Data excerpts
^^^^^^^^
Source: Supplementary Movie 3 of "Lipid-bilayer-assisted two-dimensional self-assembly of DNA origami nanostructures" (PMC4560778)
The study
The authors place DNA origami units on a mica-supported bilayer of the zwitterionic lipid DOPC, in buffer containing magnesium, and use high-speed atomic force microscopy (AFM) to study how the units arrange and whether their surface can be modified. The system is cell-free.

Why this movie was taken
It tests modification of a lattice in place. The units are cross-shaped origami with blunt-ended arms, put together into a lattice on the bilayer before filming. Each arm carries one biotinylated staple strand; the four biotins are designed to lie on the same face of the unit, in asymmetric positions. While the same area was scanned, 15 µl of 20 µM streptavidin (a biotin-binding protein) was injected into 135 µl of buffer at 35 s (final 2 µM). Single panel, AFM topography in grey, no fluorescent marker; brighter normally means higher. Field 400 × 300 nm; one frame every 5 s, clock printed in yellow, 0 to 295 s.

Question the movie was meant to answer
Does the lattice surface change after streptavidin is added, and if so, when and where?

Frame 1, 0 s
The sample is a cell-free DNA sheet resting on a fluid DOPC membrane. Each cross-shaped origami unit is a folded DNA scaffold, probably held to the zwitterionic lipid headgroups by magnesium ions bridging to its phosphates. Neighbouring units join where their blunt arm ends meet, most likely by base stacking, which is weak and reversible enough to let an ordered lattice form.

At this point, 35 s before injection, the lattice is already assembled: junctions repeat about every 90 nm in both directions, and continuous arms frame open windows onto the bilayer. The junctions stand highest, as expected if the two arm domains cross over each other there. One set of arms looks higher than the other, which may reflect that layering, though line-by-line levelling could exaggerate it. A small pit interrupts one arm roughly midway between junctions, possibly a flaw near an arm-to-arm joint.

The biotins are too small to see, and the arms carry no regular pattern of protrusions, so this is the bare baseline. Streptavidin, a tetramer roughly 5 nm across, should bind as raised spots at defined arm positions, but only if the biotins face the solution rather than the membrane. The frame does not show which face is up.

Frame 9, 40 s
^^^^^^^^
Assignment | Output the line containing "Question the movie was meant to answer" and every line after it through the final line of the records above, exactly as written and nothing else.

Exercise output |
Question the movie was meant to answer
Does the lattice surface change after streptavidin is added, and if so, when and where?

Frame 1, 0 s
The sample is a cell-free DNA sheet resting on a fluid DOPC membrane. Each cross-shaped origami unit is a folded DNA scaffold, probably held to the zwitterionic lipid headgroups by magnesium ions bridging to its phosphates. Neighbouring units join where their blunt arm ends meet, most likely by base stacking, which is weak and reversible enough to let an ordered lattice form.

At this point, 35 s before injection, the lattice is already assembled: junctions repeat about every 90 nm in both directions, and continuous arms frame open windows onto the bilayer. The junctions stand highest, as expected if the two arm domains cross over each other there. One set of arms looks higher than the other, which may reflect that layering, though line-by-line levelling could exaggerate it. A small pit interrupts one arm roughly midway between junctions, possibly a flaw near an arm-to-arm joint.

The biotins are too small to see, and the arms carry no regular pattern of protrusions, so this is the bare baseline. Streptavidin, a tetramer roughly 5 nm across, should bind as raised spots at defined arm positions, but only if the biotins face the solution rather than the membrane. The frame does not show which face is up.

Frame 9, 40 s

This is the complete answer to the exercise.